Argued March 27, 2001 Decided May 29, 2001
- Full case name: Atkinson Trading Co., Inc. v. Joe Shirley, Jr., et al.
- Docket no.: 00-454
- Citations: 532 U.S. 645 (more) 121 S. Ct. 1825; 149 L. Ed. 2d 889

Case history
- Prior: Atkinson Trading Co. v. Shirley, 210 F.3d 1247 (10th Cir. 2000)

Holding
- The Navajo Nation's imposition of a hotel occupancy tax upon nonmembers on non-Indian fee land within its reservation is invalid

Court membership
- Chief Justice William Rehnquist Associate Justices John P. Stevens · Sandra Day O'Connor Antonin Scalia · Anthony Kennedy David Souter · Clarence Thomas Ruth Bader Ginsburg · Stephen Breyer

Case opinion
- Majority: Rehnquist, joined by unanimous

Laws applied
- 25 U.S.C. § 261

= Atkinson Trading Co. v. Shirley =

Atkinson Trading Co. v. Shirley, 532 U.S. 645 (2001), was a United States Supreme Court case in which the Court held the Navajo Nation's imposition of a hotel occupancy tax upon nonmembers on non-Indian fee land within its reservation is invalid.

== Background ==
The Atkinson Trading Company, Inc. owns a hotel, restaurant, cafeteria, gallery, curio shop, retail store, and recreational vehicle facility, which are located on non-Indian fee land within the Navajo Nation Reservation. The tribe provided police, fire, and ambulance services for the area, including the hotel complex. In 1992, the Navajo Nation enacted an 8 percent hotel occupancy tax on hotel rooms located within the reservation. Atkinson sought a declaratory judgment that the tax was invalid under Montana v. United States.

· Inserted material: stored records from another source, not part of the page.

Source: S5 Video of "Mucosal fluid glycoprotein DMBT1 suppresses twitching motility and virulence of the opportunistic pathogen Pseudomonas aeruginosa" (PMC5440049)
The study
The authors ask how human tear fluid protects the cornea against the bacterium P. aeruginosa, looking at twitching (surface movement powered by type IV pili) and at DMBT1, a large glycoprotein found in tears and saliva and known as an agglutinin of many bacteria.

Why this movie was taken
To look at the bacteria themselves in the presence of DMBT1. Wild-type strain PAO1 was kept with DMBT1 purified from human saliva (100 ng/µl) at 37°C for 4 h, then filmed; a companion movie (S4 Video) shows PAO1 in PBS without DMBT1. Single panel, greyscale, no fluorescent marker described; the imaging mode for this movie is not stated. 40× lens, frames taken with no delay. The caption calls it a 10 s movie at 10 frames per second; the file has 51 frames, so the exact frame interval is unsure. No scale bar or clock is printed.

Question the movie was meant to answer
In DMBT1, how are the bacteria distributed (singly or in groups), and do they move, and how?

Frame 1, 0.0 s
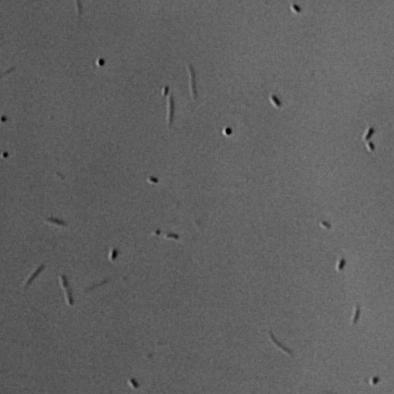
Pseudomonas aeruginosa PAO1 is a rod-shaped bacterium with two motors: a single polar flagellum that drives swimming through liquid, and type IV pili that extend, grip a surface and retract, dragging the cell along in slow twitching. DMBT1, the large salivary and tear glycoprotein added here, is known to bind many bacteria and can crosslink them into clumps. After 4 h with it, the film asks whether these cells have aggregated and whether they still move.

At this moment the population is mostly dispersed: about two dozen cells lie singly, with no large aggregate in view. The few close pairs, such as two rods meeting at an angle, could be daughters still joined after division, cells held together by DMBT1, or chance neighbours. Compact, high-contrast rods are probably slow or attached cells, and the round profiles are probably rods seen end-on, perhaps tethered by one pole. Several longer, fainter, sometimes curved profiles are probably cells swimming during the exposure, smeared along their paths, although elongated cells or end-to-end chains are possible. If they are swimmers, the flagella still work in DMBT1. One frame cannot prove movement, and twitching, at typically under a micrometre per second, would be hard to see in such a short film.

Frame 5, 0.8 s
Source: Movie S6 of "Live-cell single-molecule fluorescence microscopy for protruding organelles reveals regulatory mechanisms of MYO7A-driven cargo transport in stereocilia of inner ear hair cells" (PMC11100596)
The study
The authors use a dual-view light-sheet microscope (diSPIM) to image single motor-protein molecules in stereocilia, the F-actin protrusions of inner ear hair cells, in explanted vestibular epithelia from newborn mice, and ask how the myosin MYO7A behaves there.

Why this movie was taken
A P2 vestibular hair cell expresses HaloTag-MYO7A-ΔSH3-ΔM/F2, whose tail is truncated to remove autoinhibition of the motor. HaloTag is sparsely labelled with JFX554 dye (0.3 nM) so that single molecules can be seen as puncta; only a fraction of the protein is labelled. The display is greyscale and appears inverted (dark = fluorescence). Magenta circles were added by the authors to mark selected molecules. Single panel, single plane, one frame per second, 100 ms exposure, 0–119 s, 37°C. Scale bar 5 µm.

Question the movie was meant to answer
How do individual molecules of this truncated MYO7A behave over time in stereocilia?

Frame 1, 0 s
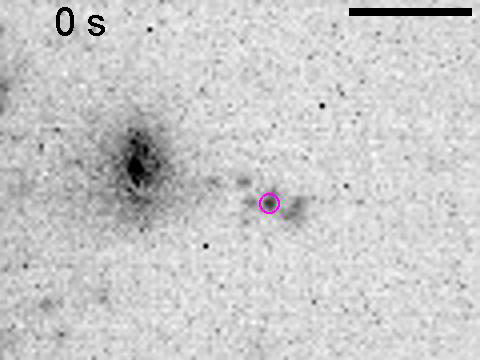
The hair cell of the newborn vestibular epithelium senses head movement with stereocilia, protrusions packed with parallel actin filaments whose barbed ends point to the tips. Tip links connect neighbouring stereocilia, and deflecting the bundle tensions them to open transduction channels. MYO7A, a barbed-end-directed myosin, is known to sit near the upper tip-link anchor, where it is thought to help tension the link. In other work, its tail folds back on the motor and holds it inactive until cargo or dimerization releases it. This construct lacks the SH3 and second MyTH4-FERM domains, so the motor should be freed from that inhibition. The experiment asks whether such molecules walk tipward, stay bound or detach.

At the start, the labelled protein is concentrated in a diffuse mass, probably the cell body or apical cytoplasm, while a few separate puncta lie out to one side, probably in stereocilia. The circled punctum, about 5–6 µm from the mass, is compact enough to be a molecule held on actin during the 100 ms exposure, since a freely diffusing one would blur. A broader signal just beyond it may be several molecules or one out of focus; isolated single-pixel specks are probably camera noise. One frame cannot distinguish a walking motor from a stationary one.

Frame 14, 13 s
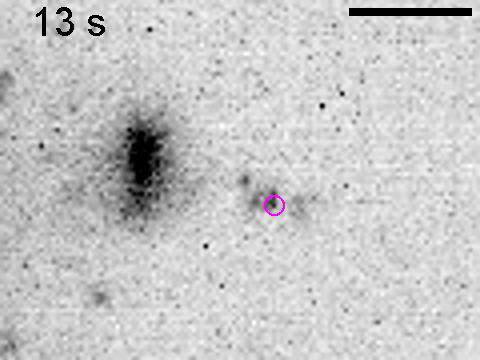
The circled MYO7A molecule stays bound to its stereocilium, probably on actin, without a resolved advance. It holds almost still through 9 s. The authors' circle then shifts about 0.2 µm away from the labelled mass, but by 13 s the punctum itself has moved less than 0.1 µm, and two neighbours nearer the mass have shifted by about as much. Slight movement of the bundle would therefore explain this as well as walking. In vitro, dimerized human MYO7A moves at only about 11 nm/s [PMC10982375], roughly 0.15 µm over this interval, so slow walking remains possible; the direction would be tipward if the mass lies at the bundle's base.

A faint punctum between the bundle and the mass is gone by 4 s, through detachment, bleaching or loss of focus. The mass elongates by 4 s and its signal is stronger by 11–13 s. With a fixed single plane, the cell probably shifted relative to the light sheet, though redistribution of protein is possible.

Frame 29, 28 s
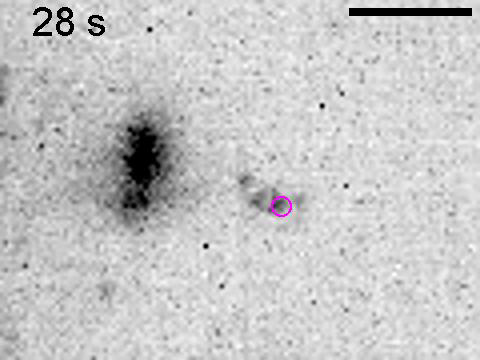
The circled MYO7A molecule is probably walking slowly along its stereocilium. It creeps in small increments until 23 s, then gains more by 26 s, when the cell also jostles slightly. At 28 s the mass and the proximal punctum are back in place, but the molecule keeps a net gain of about 0.25–0.3 µm. Its neighbours move less than 0.1 µm over the same time and it is closing on the distal signal, so bundle drift cannot explain most of this. In all it has gone roughly 0.4 µm in 28 s, about 13 nm/s and close to the in vitro speed of dimerized human MYO7A. Sustained one-way displacement favours an active motor over tethered jitter. The uneven pace could mean pauses or poor localization, and switching between overlapping molecules remains possible.

The other molecules staying put suggests that not all are walking, perhaps because some are anchored. Between the bundle and the mass, another punctum appears at 21 s and holds near one place until 23 s, probably a brief binding event.

The mass dims at 18 s, then recovers and fluctuates, so its earlier strengthening was probably focus or illumination, not protein accumulation.

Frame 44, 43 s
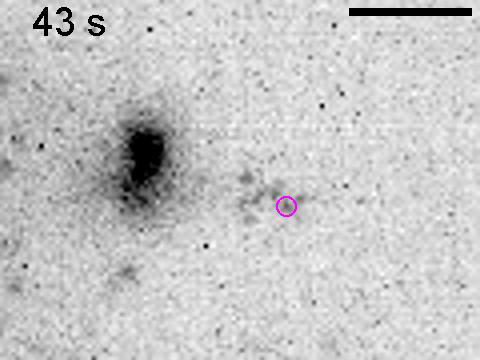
The circled MYO7A molecule remains bound, but its movement is less steady than before. It advances about 0.3 µm, nearly all by 30 s, reaches its farthest point near 35 s, then slips back gradually by about 0.25 µm between 36 and 40 s and partly recovers by 43 s. The net gain is about 0.2 µm, bringing the total to roughly 0.6–0.7 µm. The early burst is much faster than the average and exceeds the in vitro speed, so a switch to an overlapping molecule or localization error may contribute. Neither the proximal nor the distal signal shares the slip, so whole-bundle sway is a poor explanation; backward slippage on actin or a change of molecule fits better. The reading of sustained one-way motion is too strong for this interval, although the gap to the distal signal still narrows from about 0.9 to 0.6 µm.

Its neighbours turn over faster. An intermediate punctum fades by 36 s, another appears beside the proximal one at 38 s, and one lies nearer the mass only at 40 s. These are probably brief actin-binding events or molecules crossing the focal plane, though bleaching or blinking could contribute. The proximal punctum stays in place throughout, consistent with anchoring.

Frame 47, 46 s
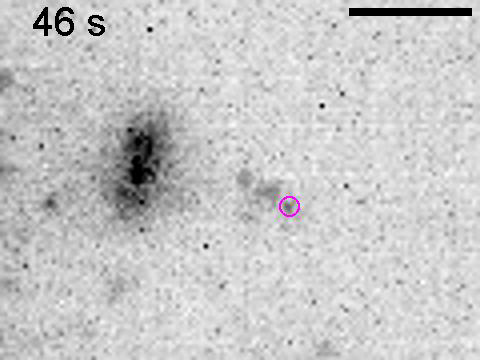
The circled MYO7A molecule stays bound to its stereocilium and resumes at most a small advance. It holds at 44 s, then its tracked position steps about 0.1 µm away from the mass by 45 s and stays there at 46 s. That is about one camera pixel, so a short walk after the pause is plausible but not resolved. The proximal punctum barely moves, which argues against whole-bundle drift. The total displacement is now roughly 0.8 µm.

Neighbouring molecules again turn over faster. The distal spot beside the circled molecule is lost by 44 s, through detachment, bleaching or defocus. The intermediate signal broadens by 46 s, perhaps as other molecules bind briefly or come into focus.

On the far side of the mass, compact puncta appear at positions about 1 µm apart at 45 and 46 s. If this is one particle, it moves far faster than the circled motor, suggesting diffusion or a vesicle; separate molecules are equally possible.

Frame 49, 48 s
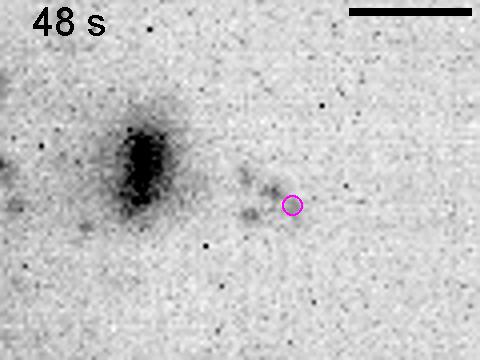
The circled MYO7A molecule probably stays bound through 47 s, but its hold is less certain by 48 s. Its signal is compact at 47 s, then pale and diffuse at 48 s. That could reflect a loosening attachment, defocus or a dim dye, so detachment is not established. The tracked position shifts only about 0.1 µm farther from the mass, and with so weak a spot this adds little evidence for walking.

Around it, other molecules keep exchanging or shifting focus. The intermediate signal, broad at 46 s, is compact by 48 s, and a faint neighbour nearer the mass becomes distinct. The proximal molecule weakens but stays in place, still consistent with anchoring.

Beyond the mass, one punctum appears to approach it, covering about 1.3 µm by 47 s and 0.4 µm by 48 s. This favours a single mobile particle over separate molecules. Its uneven speed, far above the circled motor's, suggests diffusion or vesicle transport, although the second spot present there at 48 s leaves the linking uncertain.

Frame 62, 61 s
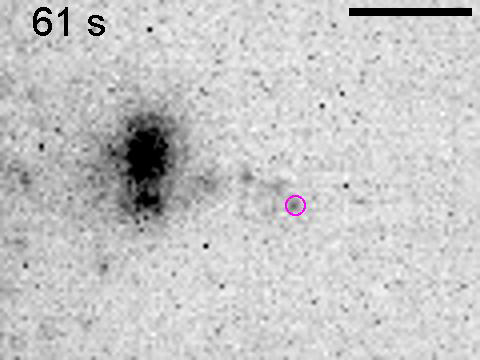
The circled MYO7A molecule remains bound but has largely stopped advancing. It is still pale at 50 s, shifts about 0.1 µm farther from the mass by 52 s, then holds position through 61 s. Because it becomes compact again in nearly the same place, the fading at 48 s was more likely defocus or blinking than detachment, although another molecule could have replaced it. Its total displacement is about 1 µm. This pause could mean a motor stalled under load, held by a binding partner or at the end of its track; the stereocilium tip cannot be seen here to decide.

The proximal molecule also persists throughout, which strengthens the case for anchoring. The lateral punctum, about 1.6 µm to its side and seen at 48 s, is still there at 53–54 s and faint afterwards, through release, bleaching or defocus. The intermediate signal fluctuates.

Across the mass, the moving punctum reaches its closest approach at 49 s, turns, and retraces nearly the same line for about 4 µm by 60 s, averaging roughly 0.4 µm/s with brief backward steps. It stays compact and traceable for more than 10 s, and its path is nearly straight. That fits a vesicle carried both ways along a cytoskeletal track better than free protein, although diffusion along a confined path remains possible.

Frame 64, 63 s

Under Montana, Indian tribes lack civil authority over the conduct of non-Indians on non-Indian land which is located on a reservation. An exception to Montana is where the non-Indian had entered into a consensual relationship with the tribe. Here, the hotel complex was surrounded by the reservation and received numerous services from the tribe. The District Court granted summary judgment to the tribe and the Tenth Circuit Court of Appeals affirmed.

== Supreme Court ==
Chief Justice William Rehnquist delivered the opinion of a unanimous court. Rehnquist stated that while Indian tribes have unique attributes of sovereignty over both their members and their territory, they do not have civil authority past those limits, with minor exceptions. The tribe's imposition of a tax upon nonmembers on non-Indian fee land within the reservation was presumptively invalid without establishing that the tax was related to a consensual relationship with Atkinson.

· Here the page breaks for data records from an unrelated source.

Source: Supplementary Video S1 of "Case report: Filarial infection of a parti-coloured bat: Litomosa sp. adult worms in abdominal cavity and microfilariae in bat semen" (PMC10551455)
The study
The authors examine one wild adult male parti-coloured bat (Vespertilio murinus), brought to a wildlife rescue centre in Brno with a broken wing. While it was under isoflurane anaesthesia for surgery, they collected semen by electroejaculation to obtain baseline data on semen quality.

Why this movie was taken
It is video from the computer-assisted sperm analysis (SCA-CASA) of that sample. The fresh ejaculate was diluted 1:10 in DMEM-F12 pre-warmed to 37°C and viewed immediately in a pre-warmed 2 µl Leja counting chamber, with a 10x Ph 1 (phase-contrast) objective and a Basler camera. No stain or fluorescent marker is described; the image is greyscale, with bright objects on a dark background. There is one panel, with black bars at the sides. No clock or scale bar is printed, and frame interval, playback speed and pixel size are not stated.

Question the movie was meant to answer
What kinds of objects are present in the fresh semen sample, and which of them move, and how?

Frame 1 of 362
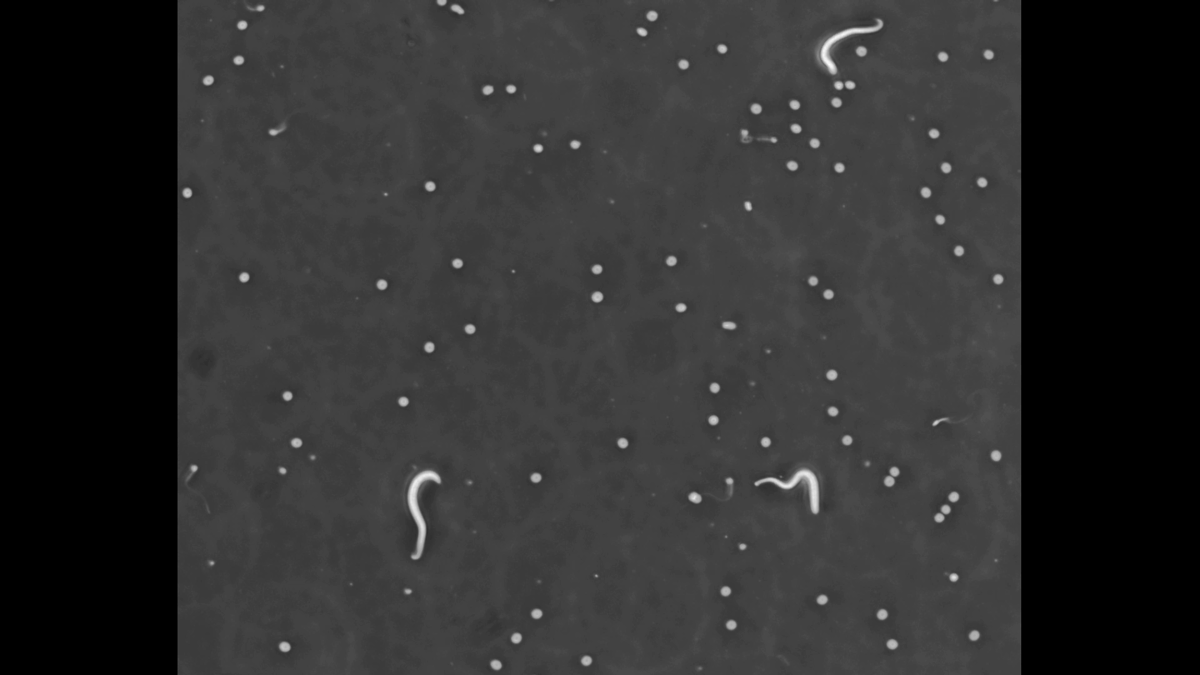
This ejaculate is a mixture of independent cells and organisms, and the movie will test which of them move and by what mechanism. The bat's spermatozoa are the expected component: each has a compact head, a mitochondria-packed midpiece and a thin flagellum. In mammalian sperm generally, axonemal dyneins drive bending waves along that tail, and ejaculation into a warm medium normally sustains the beating. Only a few sperm can be recognised here, some with a bent midpiece and a faint trailing tail.

Far more numerous are uniform round cells without tails. They are probably erythrocytes, since some appear narrow and elongated, as discs would when tilted on edge. Blood could have entered through tissue injury or during electroejaculation. Such cells cannot swim and should move only by drift or when pushed.

The surprise is three smooth, tapering, worm-like bodies, each far thicker than a sperm tail and roughly ten round-cell diameters long. Their form suggests larval nematodes, possibly microfilariae, which circulate in the blood of hosts with filarial infection. Nematodes bend by contracting longitudinal muscles against a pressurised body cavity. All three are curved, one into several bends, which fits active undulation, but a single frame cannot show whether they or the sperm are alive and moving.

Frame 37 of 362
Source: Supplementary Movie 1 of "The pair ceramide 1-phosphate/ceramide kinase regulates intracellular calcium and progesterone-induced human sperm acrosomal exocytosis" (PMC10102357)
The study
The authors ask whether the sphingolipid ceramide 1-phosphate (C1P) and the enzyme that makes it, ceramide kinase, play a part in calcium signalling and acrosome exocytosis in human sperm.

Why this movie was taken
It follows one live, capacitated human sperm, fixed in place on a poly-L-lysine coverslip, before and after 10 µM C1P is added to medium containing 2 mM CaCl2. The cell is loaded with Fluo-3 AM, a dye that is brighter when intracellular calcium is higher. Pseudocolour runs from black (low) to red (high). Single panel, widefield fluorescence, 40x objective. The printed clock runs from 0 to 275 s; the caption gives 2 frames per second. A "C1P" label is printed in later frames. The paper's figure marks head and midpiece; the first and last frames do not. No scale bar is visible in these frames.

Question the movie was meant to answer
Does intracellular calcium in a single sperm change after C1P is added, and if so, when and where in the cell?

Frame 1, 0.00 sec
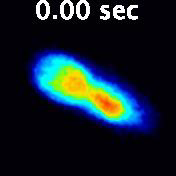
This human sperm keeps its calcium machinery in separate places: a head with the nucleus capped by the acrosome, a neck with a membrane store (the redundant nuclear envelope), a midpiece packed with mitochondria, and a flagellum. In human sperm generally, calcium enters through plasma membrane channels, including CatSper in the flagellum, and can be released from the acrosome and neck stores, while pumps keep the cytosol low at rest. A sufficient rise in the head drives fusion of the outer acrosomal membrane with the plasma membrane, and capacitation makes the cell competent for this. Ceramide kinase makes C1P from ceramide; here C1P will be supplied directly, with external calcium available, to test whether it moves calcium and where a rise begins.

The cell is now at its baseline, before C1P. Fluo-3 is strongest in the narrow midpiece, nearly as strong in the rear of the head next to the neck, and weaker toward the front of the head, where the acrosome lies; the rest of the flagellum is barely detected. This pattern need not be a calcium gradient, because Fluo-3 is not ratiometric and the midpiece may simply hold more dye, partly perhaps in mitochondria. Later changes within each region will therefore be more informative than this starting difference.

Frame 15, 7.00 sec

== Subsequent developments ==
The decision appeared to defy established Indian law, and significantly affected the ability of a tribe to build a significant tax base. The ruling significantly affected the Navajo's revenue in a negative manner. Although they still provided services, tax revenue had dropped from $1,167,000 to $881,000 in 2001. The tribe now requires a consent to taxes clause in all contracts.